An example of a table to declare proposed areas of
competence is found in Table 1.
Many though not all of the above areas of competence have
definitions which currently exist and are accepted by the profession. For example:
Clinical |
- defined by CPA,
ABEP (American Board of Examiners in Psychology)
- CPA accreditation criteria for Clinical Programs/Internship |
Counselling |
- as above |
School |
- as above, plus the
Canadian/National Association of School Psychologists |
I/O |
- CPA (I/O section)
- ABEP |
Forensic |
- ABEP |
Clinical
Neuropsychology |
- CPA
-ABEP Accreditation |
In order further comply with the requirements of AIT,
the ongoing iterative process will focus on additional development of competency-based
strategies.
Workplan
In order to keep all stakeholders aware of the work
completed thus far and the proposed activities of the PSWAIT, a workplan has been
developed. It was determined that breaking the activities down into phases would simplify
communication regarding these activities.
Phase I began with a meeting held in Montreal from April
3-4, 1998. A set of general consensus items was developed by the workgroup as well as a
proposed modification of the Memoranda of Mutual Agreement (MMR). These were written into
minutes and presented at the June, 1998 CPAP meeting held in Edmonton. CPAP delegates were
asked to present the information to their respective organizations and provide feedback by
September 15, 1998. At the June CPAP meeting, the registrars from the Colleges of Ontario
and Alberta were added to the PSWAIT. Also during this period, a funding proposal, which
has undergone three revisions, was submitted to the federal government. A decision from
Human Resources Development Canada (HRDC) regarding funding has not yet been received.
Phase II began with a meeting in Ottawa on October 2-3,
1998. An analysis of the feedback from the CPAP members is compiled into the present
report. Three documents from this meeting are being prepared for consideration by the CPAP
members, the federal and provincial representatives, and CRHSPP. In addition to this
report, the minutes of the October meeting will be circulated by the end of October and
the latest version of the funding proposal will be sent out for approval by mid-October.
Feedback on the funding proposal is required as soon as possible in order that it might be
re-submitted to HRDC. The funding proposal has already been approved by CPAP delegates in
the past, but the revisions require approval.
Direct communication with all stakeholders by the PSWAIT
will occur by November 15, 1998 to answer any questions and it is hoped that formal
feedback on the report and minutes of the October meeting will be received by
mid-December. Feedback will be compiled and reproduced for discussion and amendment at the
January, 1999 CPAP meeting.
Simultaneously, federal and provincial representatives will
be kept informed of the progress made by the profession by making all documents available
to them as well as maintaining telephone contact.

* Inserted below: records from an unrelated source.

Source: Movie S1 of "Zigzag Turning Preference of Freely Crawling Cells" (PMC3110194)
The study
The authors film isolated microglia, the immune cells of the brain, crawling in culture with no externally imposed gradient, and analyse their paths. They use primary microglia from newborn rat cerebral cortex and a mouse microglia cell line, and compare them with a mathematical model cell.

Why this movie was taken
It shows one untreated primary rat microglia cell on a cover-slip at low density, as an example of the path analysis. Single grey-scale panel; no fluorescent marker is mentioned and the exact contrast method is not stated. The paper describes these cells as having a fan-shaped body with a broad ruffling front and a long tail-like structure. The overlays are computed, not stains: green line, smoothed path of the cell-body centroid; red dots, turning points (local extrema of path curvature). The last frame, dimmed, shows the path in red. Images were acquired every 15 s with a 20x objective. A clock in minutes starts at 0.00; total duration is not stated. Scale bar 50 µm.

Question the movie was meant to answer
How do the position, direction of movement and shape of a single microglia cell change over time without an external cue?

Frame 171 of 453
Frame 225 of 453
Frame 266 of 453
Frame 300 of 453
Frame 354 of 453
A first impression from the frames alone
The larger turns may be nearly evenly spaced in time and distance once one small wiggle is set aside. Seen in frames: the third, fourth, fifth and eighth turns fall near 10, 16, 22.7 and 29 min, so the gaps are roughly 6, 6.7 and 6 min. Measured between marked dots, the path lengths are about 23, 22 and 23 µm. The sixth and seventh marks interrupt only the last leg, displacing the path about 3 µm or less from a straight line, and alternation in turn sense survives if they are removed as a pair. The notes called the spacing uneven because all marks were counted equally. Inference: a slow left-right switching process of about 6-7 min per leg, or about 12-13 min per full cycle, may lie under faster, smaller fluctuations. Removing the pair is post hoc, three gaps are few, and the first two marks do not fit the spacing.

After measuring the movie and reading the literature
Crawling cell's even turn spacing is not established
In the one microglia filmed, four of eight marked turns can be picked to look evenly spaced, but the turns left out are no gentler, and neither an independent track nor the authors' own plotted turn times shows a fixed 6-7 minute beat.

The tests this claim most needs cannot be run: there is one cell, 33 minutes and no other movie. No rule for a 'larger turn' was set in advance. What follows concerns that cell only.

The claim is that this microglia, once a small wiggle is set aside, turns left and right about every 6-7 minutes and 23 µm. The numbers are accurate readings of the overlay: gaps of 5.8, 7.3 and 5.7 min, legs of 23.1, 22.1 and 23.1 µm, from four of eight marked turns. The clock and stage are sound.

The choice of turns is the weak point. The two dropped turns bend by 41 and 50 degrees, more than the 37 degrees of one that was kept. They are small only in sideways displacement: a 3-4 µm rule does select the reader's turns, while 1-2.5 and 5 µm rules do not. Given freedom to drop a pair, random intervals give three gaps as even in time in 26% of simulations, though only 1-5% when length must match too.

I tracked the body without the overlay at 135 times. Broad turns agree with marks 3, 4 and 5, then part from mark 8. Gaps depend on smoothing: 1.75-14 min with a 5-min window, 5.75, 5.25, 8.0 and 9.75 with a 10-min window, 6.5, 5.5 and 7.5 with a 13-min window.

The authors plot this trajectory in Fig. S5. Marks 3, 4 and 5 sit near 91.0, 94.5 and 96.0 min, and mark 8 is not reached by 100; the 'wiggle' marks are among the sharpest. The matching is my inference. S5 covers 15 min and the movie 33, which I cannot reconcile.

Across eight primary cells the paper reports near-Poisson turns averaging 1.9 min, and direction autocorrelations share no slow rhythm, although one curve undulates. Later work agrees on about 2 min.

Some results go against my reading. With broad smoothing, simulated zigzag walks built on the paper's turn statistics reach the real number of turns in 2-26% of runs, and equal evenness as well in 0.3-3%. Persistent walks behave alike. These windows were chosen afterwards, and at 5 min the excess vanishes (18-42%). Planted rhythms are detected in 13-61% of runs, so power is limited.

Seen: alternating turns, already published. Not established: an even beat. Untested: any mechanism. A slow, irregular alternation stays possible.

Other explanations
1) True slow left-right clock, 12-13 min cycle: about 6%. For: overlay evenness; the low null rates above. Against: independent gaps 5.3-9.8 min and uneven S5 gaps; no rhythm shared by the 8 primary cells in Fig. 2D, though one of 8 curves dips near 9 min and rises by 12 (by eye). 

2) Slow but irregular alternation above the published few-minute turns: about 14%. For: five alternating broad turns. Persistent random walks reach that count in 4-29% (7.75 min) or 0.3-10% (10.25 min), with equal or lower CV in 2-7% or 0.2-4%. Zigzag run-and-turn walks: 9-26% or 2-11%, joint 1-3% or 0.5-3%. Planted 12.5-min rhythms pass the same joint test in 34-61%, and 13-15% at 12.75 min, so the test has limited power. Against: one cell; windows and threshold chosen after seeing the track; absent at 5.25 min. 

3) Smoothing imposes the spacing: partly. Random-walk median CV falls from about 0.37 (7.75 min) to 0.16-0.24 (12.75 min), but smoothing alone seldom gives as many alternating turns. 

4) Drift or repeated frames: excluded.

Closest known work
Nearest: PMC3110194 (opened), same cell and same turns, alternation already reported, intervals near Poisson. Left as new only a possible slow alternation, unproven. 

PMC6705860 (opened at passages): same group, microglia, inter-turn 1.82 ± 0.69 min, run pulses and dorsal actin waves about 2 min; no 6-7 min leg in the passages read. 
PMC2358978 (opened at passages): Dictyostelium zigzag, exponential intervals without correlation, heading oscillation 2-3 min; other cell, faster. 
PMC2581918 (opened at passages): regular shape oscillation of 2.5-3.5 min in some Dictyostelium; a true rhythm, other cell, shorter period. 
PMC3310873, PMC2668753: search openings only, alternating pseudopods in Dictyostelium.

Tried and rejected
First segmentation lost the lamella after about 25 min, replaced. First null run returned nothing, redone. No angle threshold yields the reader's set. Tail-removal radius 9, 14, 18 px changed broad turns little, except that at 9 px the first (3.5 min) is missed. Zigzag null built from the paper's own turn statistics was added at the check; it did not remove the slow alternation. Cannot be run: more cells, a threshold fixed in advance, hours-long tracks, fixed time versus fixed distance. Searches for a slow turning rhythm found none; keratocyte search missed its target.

Phase III will begin with the CPAP meeting in January where
CPAP members will be asked to provide direction to the PSWAIT. It has now become apparent
that solving the mobility issues within the profession of psychology can only been
achieved through an ongoing iterative model. Discussions and deliberations at CPAP will
determine the direction and the actions of the workgroup. An elaboration of the subsequent
steps will be developed at that time.